INTERFERENZA SULLO SVILUPPO SOCIALE DEL BAMBINO:il bambino per le sue abitudini alimentari è limitato e/o a disagio nelle attività quotidiane (scolastica, sociale, sportiva);
IMPATTO NEGATIVO SULLA FAMIGLIA: tale disturbo può avere anche pesanti risvolti in famiglia: estenuanti discussioni a tavola e/o limitazioni nel mangiare fuori casa.
Se anche solo una di queste aree risulta impattata è opportuno chiedere supporto per una diagnosi attenta ed eventuali cure e assistenza da parte di specialisti del settore.
Non sempre! è importante tenere presente che una percentuale non trascurabile di bambini in età prescolare (2-5 anni di età), attraversa periodi in cui si accentua la “selettività alimentare” (inizia a restringere la gamma di cibi preferiti) e iniziano le “neofobie alimentari” (fobia verso alimenti nuovi).

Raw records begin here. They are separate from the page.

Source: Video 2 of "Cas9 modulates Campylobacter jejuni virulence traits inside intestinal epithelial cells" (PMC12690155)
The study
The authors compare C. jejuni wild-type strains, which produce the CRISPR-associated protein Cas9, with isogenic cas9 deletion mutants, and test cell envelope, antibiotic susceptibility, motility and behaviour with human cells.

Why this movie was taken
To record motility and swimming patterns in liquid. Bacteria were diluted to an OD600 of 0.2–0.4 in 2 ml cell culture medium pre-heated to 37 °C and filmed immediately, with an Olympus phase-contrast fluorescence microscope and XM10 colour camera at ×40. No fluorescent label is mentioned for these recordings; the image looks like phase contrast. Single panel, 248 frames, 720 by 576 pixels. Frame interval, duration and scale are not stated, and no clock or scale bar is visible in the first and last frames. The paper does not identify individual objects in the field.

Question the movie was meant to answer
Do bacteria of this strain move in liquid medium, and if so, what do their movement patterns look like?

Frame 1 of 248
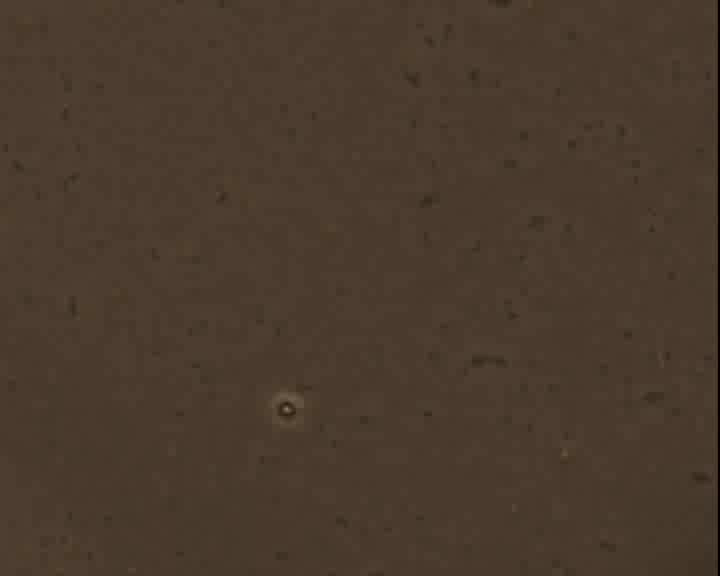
Campylobacter jejuni, probably the GB11 mutant lacking cas9, is suspended here in warm culture medium as scattered single cells, free to swim. From other work, each cell is a slender helical Gram-negative rod, usually with one flagellum at each pole, turned by ion-driven rotary motors. The trailing filament pushes; the leading one wraps around the cell body and adds thrust mainly in viscous fluid, and in ordinary broth only about half of swimming cells showed a wrapped filament [PMC7332011]. Motor reversals, biased by chemotaxis signalling, swap the two roles and redirect the cell.

Cas9 is a CRISPR nuclease, not a motor part, so any effect of its loss on swimming would probably be indirect, for instance through gene expression or the cell envelope in which the flagella are anchored. The movie asks whether such cells still move, and along what paths.

At this instant the cells probably appear as the sparse, short dark specks, with a few longer ones that could be cells lying flat, chains or pairs; compression hides any helical shape. The round, haloed body is much more refractile, and its core spans about two short-cell lengths, so it is more likely debris or a droplet than a coccoid cell. One frame cannot separate swimming from Brownian jiggling, drift or attachment; displacement relative to neighbours will.

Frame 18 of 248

Questi comportamenti non sono dovuti a “capricci” o a “comportamenti schizzinosi” bensì ad un adattamento evolutivo (maturato in anni di selezione naturale) che preservava i bambini primitivi, i quali venivano facilmente a contatto con: piante velenose e/o cibi pericolosi già a partire dai primi spostamenti in autonomia (gattonare-camminare). Generalmente, questa fase termina entro il terzo anno di età, raramente dura fino ai 5 anni. Se questi problemi dovessero persistere oltre, per il benessere del bambino potrebbe essere comunque opportuno intraprendere un percorso supportati da un nutrizionista.

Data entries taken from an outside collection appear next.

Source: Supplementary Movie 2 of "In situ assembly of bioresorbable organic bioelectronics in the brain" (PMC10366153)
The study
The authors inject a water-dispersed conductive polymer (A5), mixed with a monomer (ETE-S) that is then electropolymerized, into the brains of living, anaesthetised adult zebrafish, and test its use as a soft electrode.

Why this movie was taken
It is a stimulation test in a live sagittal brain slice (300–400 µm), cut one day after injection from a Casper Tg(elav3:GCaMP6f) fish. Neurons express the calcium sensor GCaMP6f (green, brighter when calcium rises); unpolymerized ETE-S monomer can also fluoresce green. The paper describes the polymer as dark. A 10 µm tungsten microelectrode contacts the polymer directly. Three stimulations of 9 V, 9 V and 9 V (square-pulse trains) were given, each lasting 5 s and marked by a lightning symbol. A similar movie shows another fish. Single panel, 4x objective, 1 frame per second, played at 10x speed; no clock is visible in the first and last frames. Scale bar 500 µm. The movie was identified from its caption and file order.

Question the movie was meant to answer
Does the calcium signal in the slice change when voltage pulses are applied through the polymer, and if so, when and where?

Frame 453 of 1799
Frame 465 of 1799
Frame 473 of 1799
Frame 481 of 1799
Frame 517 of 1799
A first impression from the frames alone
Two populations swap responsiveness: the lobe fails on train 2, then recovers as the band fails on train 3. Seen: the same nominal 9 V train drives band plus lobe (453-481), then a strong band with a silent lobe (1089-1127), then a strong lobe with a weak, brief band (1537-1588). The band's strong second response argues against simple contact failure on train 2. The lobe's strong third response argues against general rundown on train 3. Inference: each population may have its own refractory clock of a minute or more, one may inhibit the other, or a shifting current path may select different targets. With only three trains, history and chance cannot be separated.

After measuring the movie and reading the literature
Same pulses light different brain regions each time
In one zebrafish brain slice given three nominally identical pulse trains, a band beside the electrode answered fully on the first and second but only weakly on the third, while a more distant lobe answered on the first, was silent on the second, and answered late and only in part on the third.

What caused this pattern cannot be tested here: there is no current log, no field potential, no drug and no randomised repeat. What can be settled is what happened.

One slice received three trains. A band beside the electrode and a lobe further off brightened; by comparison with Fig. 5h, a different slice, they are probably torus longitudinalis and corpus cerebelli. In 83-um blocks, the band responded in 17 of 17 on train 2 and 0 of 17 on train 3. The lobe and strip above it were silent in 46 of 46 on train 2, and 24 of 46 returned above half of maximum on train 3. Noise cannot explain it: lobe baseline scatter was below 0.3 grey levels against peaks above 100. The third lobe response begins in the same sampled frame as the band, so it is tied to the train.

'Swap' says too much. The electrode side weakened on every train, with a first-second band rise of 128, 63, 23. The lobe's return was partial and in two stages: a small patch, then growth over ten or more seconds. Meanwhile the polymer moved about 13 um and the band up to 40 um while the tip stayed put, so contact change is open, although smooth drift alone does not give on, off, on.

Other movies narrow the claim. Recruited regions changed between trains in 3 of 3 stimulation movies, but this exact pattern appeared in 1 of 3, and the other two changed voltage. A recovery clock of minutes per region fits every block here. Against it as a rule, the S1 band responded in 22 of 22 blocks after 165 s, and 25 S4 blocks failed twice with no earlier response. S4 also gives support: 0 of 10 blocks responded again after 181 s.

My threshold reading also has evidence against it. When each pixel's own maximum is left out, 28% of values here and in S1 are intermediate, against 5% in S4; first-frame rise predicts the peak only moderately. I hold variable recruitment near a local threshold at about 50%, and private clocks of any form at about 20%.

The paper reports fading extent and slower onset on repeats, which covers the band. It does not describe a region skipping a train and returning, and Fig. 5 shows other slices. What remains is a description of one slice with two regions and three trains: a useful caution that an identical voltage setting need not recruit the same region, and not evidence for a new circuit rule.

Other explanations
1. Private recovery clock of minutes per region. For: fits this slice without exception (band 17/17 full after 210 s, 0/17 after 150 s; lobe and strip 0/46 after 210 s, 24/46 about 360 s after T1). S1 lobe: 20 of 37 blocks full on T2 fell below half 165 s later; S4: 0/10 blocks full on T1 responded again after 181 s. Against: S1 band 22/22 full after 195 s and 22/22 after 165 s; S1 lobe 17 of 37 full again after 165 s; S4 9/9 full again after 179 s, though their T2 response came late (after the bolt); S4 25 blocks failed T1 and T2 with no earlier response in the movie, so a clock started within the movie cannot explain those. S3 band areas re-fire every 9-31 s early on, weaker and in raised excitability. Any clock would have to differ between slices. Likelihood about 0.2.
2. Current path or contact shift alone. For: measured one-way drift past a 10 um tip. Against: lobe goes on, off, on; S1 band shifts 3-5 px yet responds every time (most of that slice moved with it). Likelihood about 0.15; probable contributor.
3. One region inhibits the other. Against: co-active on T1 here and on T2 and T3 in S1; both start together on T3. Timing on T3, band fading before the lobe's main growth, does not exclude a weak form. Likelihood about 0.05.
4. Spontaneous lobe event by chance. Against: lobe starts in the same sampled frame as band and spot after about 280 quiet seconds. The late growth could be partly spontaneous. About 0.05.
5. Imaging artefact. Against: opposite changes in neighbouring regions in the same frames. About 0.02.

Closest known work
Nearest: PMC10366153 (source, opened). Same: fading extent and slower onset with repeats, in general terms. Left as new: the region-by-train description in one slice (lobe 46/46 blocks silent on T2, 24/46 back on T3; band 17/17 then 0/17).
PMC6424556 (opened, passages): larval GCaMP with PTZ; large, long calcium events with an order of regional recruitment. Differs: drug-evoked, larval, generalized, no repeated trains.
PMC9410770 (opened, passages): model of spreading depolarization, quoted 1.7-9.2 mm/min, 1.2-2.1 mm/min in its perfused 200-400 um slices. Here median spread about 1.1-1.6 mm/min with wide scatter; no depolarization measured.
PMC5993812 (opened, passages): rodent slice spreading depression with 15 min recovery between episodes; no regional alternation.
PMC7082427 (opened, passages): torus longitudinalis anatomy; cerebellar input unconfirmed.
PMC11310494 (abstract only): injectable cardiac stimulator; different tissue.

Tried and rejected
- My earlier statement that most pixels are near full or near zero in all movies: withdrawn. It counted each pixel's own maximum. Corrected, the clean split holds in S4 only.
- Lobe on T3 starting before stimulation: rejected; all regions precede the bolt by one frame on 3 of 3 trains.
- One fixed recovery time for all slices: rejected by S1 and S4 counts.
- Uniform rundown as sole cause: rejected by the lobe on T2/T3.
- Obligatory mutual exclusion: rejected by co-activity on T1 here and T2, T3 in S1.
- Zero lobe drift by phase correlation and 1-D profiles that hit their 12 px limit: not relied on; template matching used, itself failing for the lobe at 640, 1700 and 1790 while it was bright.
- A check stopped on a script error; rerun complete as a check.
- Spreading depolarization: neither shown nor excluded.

Come tutti i DCA anche nell’Arfid esistono soggetti più predisposti, ma non è facile individuare un vero e proprio fattore scatenante su cui agire per impedirne l’insorgenza. In generale può essere utile cercare di far fare al bambino esperienza con gusti e sapori prima che intervenga la fase della selettività alimentare, non escludendo alcuna categoria di alimenti perché reputati gusti forti e/o amari (né dall’alimentazione materna in gravidanza e allattamento né durante lo svezzamento). Se un alimento viene rifiutato dal bambino, è importante non desistere e riproporre ciclicamente (almeno 10-15 volte), in diversi formati per dare al bimbo la possibilità di acquisire fiducia verso di esso. Il tutto cercando di mantenere sempre un ambiente sereno e senza imposizioni (nonostante le normali preoccupazioni che inconsciamente ci assalgono). è importante rispettare orari dei pasti, creando il più possibile una routine “positiva e prevedibile”, che dia al bambino sicurezza e lo aiuti a vivere questi momenti con tranquillità. Per non vivere questa fase con eccessive ansie/negatività può essere utile rivolgersi ad un nutrizionista che possa informarci e guidarci verso scelte genitoriali più consapevoli.